Much easier to see what breaks in practice, instead of trying to chase 100% bug compatibility.
This looks like a cool tool, but I would hesitate to call any llvm based jit “safe” in the rust sense of the word.
author here, I just want to echo this sentiment, but point out some subtleties.
There’s some unsafe code in the runtime, and then all of the JIT code (particularly LLVM) should really be considered unsafe.
By default, however, frawk is using Cranelift to JIT the code. Cranelift is a pure-rust project, so I’d expect it to be safer to use than LLVM. Still, JITs like the one in frawk are going to be inherently unsafe. Even Cranelift is providing you with a low-level builder API that doesn’t check the generated code is memory-safe, so running that generated code is still unsafe (both in the Rust sense, but also in the colloquial sense I’d say).
Even if it’s just compiling in a single back end for LLVM, there is vastly more unsafe C++ code in the ‘safe’ Rust version than in a typical C++ implementation of awk.
Eh, how much unsafe c++ code do you think there is in llvm?
Around 10MLoC. Nothing in LLVM uses the .at (bounds checked) accessors instead of operator (not bounds checked) for example. Nothing in LLVM is safe in the Rust sense of the word. Most of the unsafe things are hidden in classes like SmallIntPtrPair, which hides an integer in the low bits of a pointer (would require unsafe in Rust), but there are a lot of abstractions in LLVM that are built on things that would not be permitted in safe Rust.
Did you see this recent story? https://lobste.rs/s/jdqu4m/debian_running_on_rust_coreutils
In NixOS you can do this. Technically, on any Linux distro “enriched” with Nix you could do it.
Glanced through https://github.com/ezrosent/frawk/blob/master/info/overview.md and it gave the overview quite well. Especially interested in csv, join_fields and rust regex (which has lot more features compared to ERE).
I wish to try the tool but there’s no release versions. I’ll try the installation guideline in a VM sometime this week. Tools like mdbook and ripgrep provide unknown-linux binaries (among other options). Is this easy to generate?

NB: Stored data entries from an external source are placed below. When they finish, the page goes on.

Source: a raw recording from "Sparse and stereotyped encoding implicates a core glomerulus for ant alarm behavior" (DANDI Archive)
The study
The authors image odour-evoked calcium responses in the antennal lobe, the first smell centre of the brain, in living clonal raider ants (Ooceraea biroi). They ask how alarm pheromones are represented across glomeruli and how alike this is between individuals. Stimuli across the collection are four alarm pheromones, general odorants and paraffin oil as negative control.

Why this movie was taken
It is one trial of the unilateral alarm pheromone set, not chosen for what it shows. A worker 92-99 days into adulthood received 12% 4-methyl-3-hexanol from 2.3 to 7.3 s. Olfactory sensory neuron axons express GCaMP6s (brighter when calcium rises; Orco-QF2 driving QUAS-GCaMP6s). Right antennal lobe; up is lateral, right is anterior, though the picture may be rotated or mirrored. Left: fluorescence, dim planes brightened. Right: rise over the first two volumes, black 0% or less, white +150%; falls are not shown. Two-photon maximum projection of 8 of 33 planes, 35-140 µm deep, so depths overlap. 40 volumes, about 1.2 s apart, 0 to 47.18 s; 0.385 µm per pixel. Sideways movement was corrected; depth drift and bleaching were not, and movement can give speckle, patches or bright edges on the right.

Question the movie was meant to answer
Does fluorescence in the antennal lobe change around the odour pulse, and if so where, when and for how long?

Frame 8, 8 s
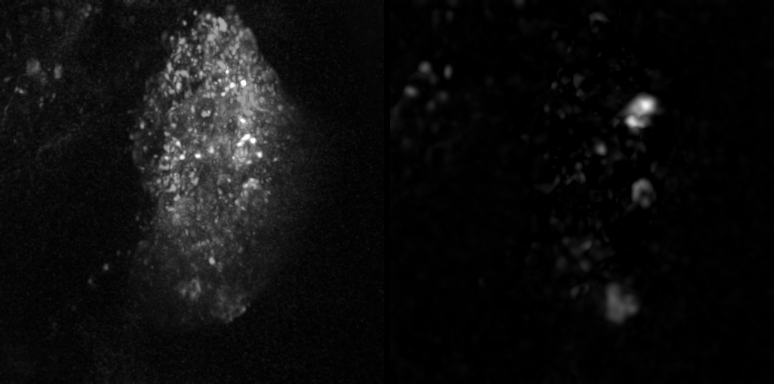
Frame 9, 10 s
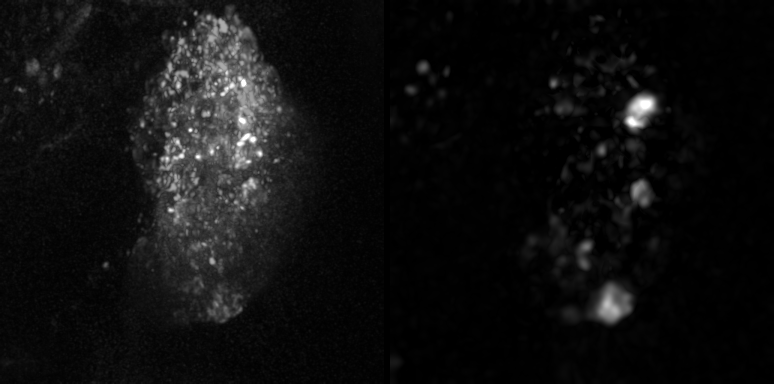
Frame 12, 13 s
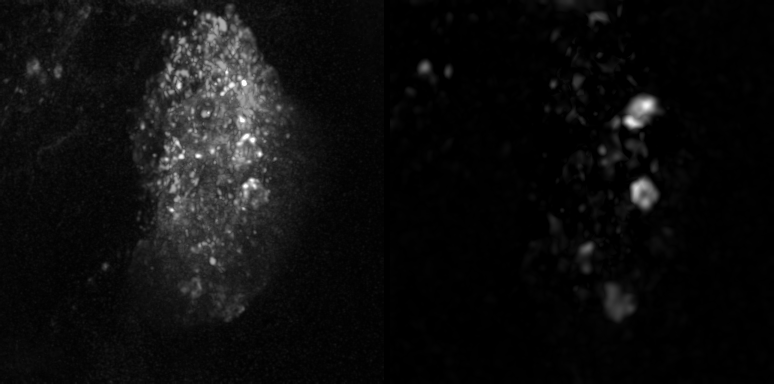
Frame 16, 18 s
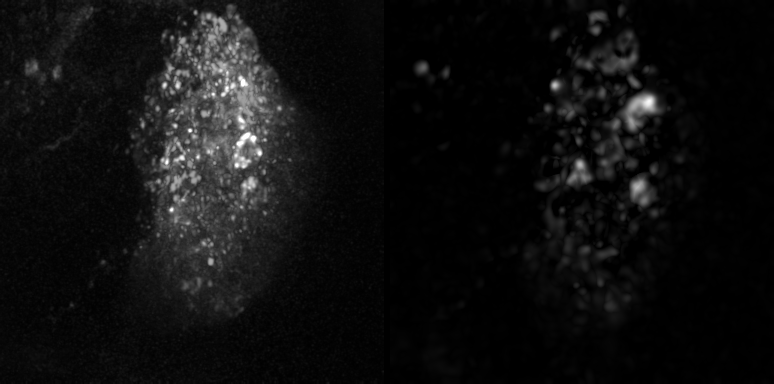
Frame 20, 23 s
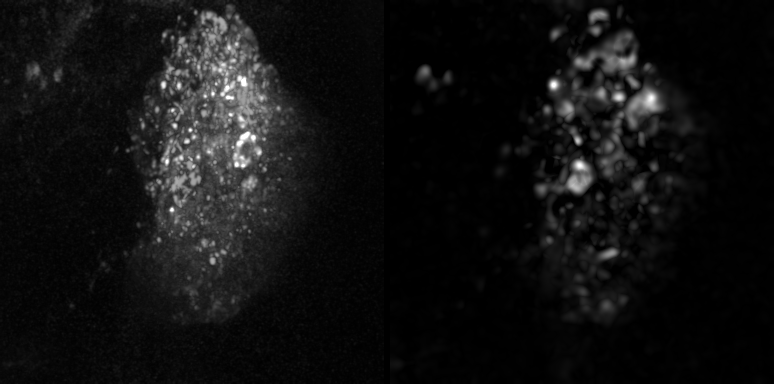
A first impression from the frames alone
Two sensory territories start together but peak and fade on different schedules. Seen: both territories are dark at 6 s, up at 7 s and stronger in place at 8 s. The lateral one peaks at about 11 s and keeps a compact core to about 30 s. The more medial one is brightest and fullest at 13 s and nearly gone by 24-25 s. Known: GCaMP6s decays over roughly a second or more, so tails of ten to twenty seconds need continued firing, lingering odour or slow calcium extrusion. Inference: odour lingering equally for both axon classes would not by itself give different falls. The axons may carry receptors with different affinity, as a high-affinity receptor keeps responding while the concentration decays. They could instead adapt differently or receive different presynaptic inhibition. Duration, and not only identity, could therefore carry alarm information. Depth shifts distort parts of both curves.

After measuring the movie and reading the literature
Two ant smell spots: later peak, unreliable fade
Two spots in an ant's smell centre light up together after an alarm odour and one peaked about one to two seconds later in three recordings from two ants, but the claim that the other stays lit longer reversed in both clear repeats, and tissue movement may explain much of it.

The tests that would settle this cannot be run here: following the same physical volume through all 33 planes, changing the dose, and measuring odour at the antenna. What follows is about curves, not their cause.

When this clonal raider ant smells 4-methyl-3-hexanol, two patches of sensory-axon terminals on the presumed anterior side of the antennal lobe become active together. Both are dark at 6 s and up at 7.3 s, in dF/F and raw fluorescence; the ring between them is not. The pair appears in 2 of 3 other hexanol movies clearly (same ant and a second ant), and not as a compact pair in 2 of 2 heptanol movies.

The medial patch peaks later: 3 of 3 movies with a secure pair, in 2 ants (13.3 v 10.9, 12.1 v 9.7, 12.1 v 10.9 s). The 13 s maximum is one volume, probably a depth jump; without it the right-panel lag here is 1.2 s, one volume. Half-way rise times are nearly equal; the delay is in the last part of the rise. Against it, halves of one patch differ almost as much on some measures, only one movie exceeds that null on both panels, and the fourth movie's uncertain match reverses by centroid time.

The longer lateral tail is visible in this movie in three of four measures, including un-normalised raw fluorescence (half fall 23.6 v 20.1 s), but vanishes after dividing by the surround (21.5 v 22.5 s). It appears in 1 of 3 secure movies; in 2 of 2 repeats the medial patch lasts longer. One repeat also drifts strongly, so this shows that the order is not repeatable rather than that the opposite is true. In this trial the tail is confined to a clipped core; its neighbour within the same patch has half fallen by 19.4 s. Meanwhile non-responding patches brighten by 50-75% and collapse at 39-40 s, and the core falls with them. Drift does not explain everything: a 12 s core decay remains in the fit.

Best explanation (inferred): a slow decay shared by both patches, distorted by depth drift and by a maximum projection that hides falls. Slow clearance of odour or calcium is plausible, untested. Receptor affinity, adaptation and presynaptic inhibition are all untested, and the affinity argument loses its premise with the repeatable tail.

The source paper was not readable. The nearest opened paper, PMC11265976, plots glomerular time series in this ant and reports one slower decline with age; PMC5696509 shows odour-by-neuron kinetics in flies. What is left is a possible one-to-two-second lag in two ants.

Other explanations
1. Receptor affinity: predicts a repeatable longer lateral tail; found in 1 of 3 secure movies. About 0.05 for the tail; untested for the lag.
2. Adaptation or presynaptic inhibition: could shape either curve; nothing here tests it. About 0.15-0.2 for the lag.
3. Shared odour lingering or slow calcium/indicator clearance: explains tails of both (half falls 18-21 s in the depth-stable movie), not the lag. About 0.8 for the common tail; untested, no odour record. Lateral and securely matched medial onset falls at frames 7-8, near nominal odour end; the posterior territory and the uncertain medial region of rec_16001967 pass threshold at frame 6.
4. Real longer firing in part of the lateral territory (core): about 0.25; cannot be excluded in this trial.
5. Medial lag from plane order within a 1.2 s volume, depth jumps, or merging of several glomeruli: about 0.6 together; lag without frame 12 equals one volume on the right panel.
6. Clipping makes lateral look early: unlikely, unclipped pixels peak at the same time and left fluorescence agrees.

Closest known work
PMC11265976 (opened) is nearest: same ant line, GCaMP6s in OSNs, per-glomerulus time series, and one kinetic remark, 3-hexanone in PG_b peaking lower but declining more slowly in old ants. Differs: age effect, other odour, not two glomeruli within one trial.
PMC5696509 (passages opened): Drosophila OSNs have fast and slow calcium responses set by the odorant-OSN pair and not by measured stimulus dynamics alone. The principle is the same; species and odours differ.
PMC5960692 (passages opened): on, off and prolonged glomerular ORN-axon responses in Drosophila, not predictive of odour identity after the pulse.
PMC11449909 (not opened, a check listing): stimulus-duration coding in moth pheromone neurons.
Left as new: only a possible 1-2 s lag between two territories for this odour in this ant, in 2 ants.

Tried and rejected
Projection check: the right panel takes the largest dF/F over 8 planes 15 um apart, hides falls and clips; it could produce both a false tail and a shifted peak. Depth registration is impossible from it. The two-volume baseline was itself at a slightly different depth (texture correlation of frame 1 with frames 9-11 0.74).
Against the lag: centroid time is reversed in rec_16001967 (CI -0.78 to -0.20 s) and marginal in rec_15998304 (0.00 to 0.39); early/plateau difference CIs include zero there (both up to +0.01). Splitting one territory in half as a null gives no peak difference in main or rec_15998304, but up to 8.5 s in the medial territory of rec_15996093, so its peak time is unreliable. Null early/plateau differences reach 0.30, 0.24, 0.20 against observed right-panel 0.45, 0.60, 0.15 and raw-left 0.24, 0.46, 0.29: only rec_15996093 exceeds its null on both panels. Pixel bootstraps treat pixels, not ants, as samples.
Sideways motion under 0.5 px: rejected as cause. Bleaching: ring and control region fall over the movie, so cannot make a one-sided tail alone. Heptanol movies are not blank controls and regions there were placed by eye.

Typically for rust projects cargo build --release builds an unknown-linux library, named target/release/<project-name>. With this projects that looks like it comes with a few caveats (but I can’t test right now):
cargo build --release
rustup toolchain install nightly
cargo +nightly build --release
cargo +nightly build --release --no-default-features --features use_jemalloc,allow_avx2,unstable
Thanks. I have no experience with Rust or llvm, so right now all of this looks alien to me. I’ll give it a shot.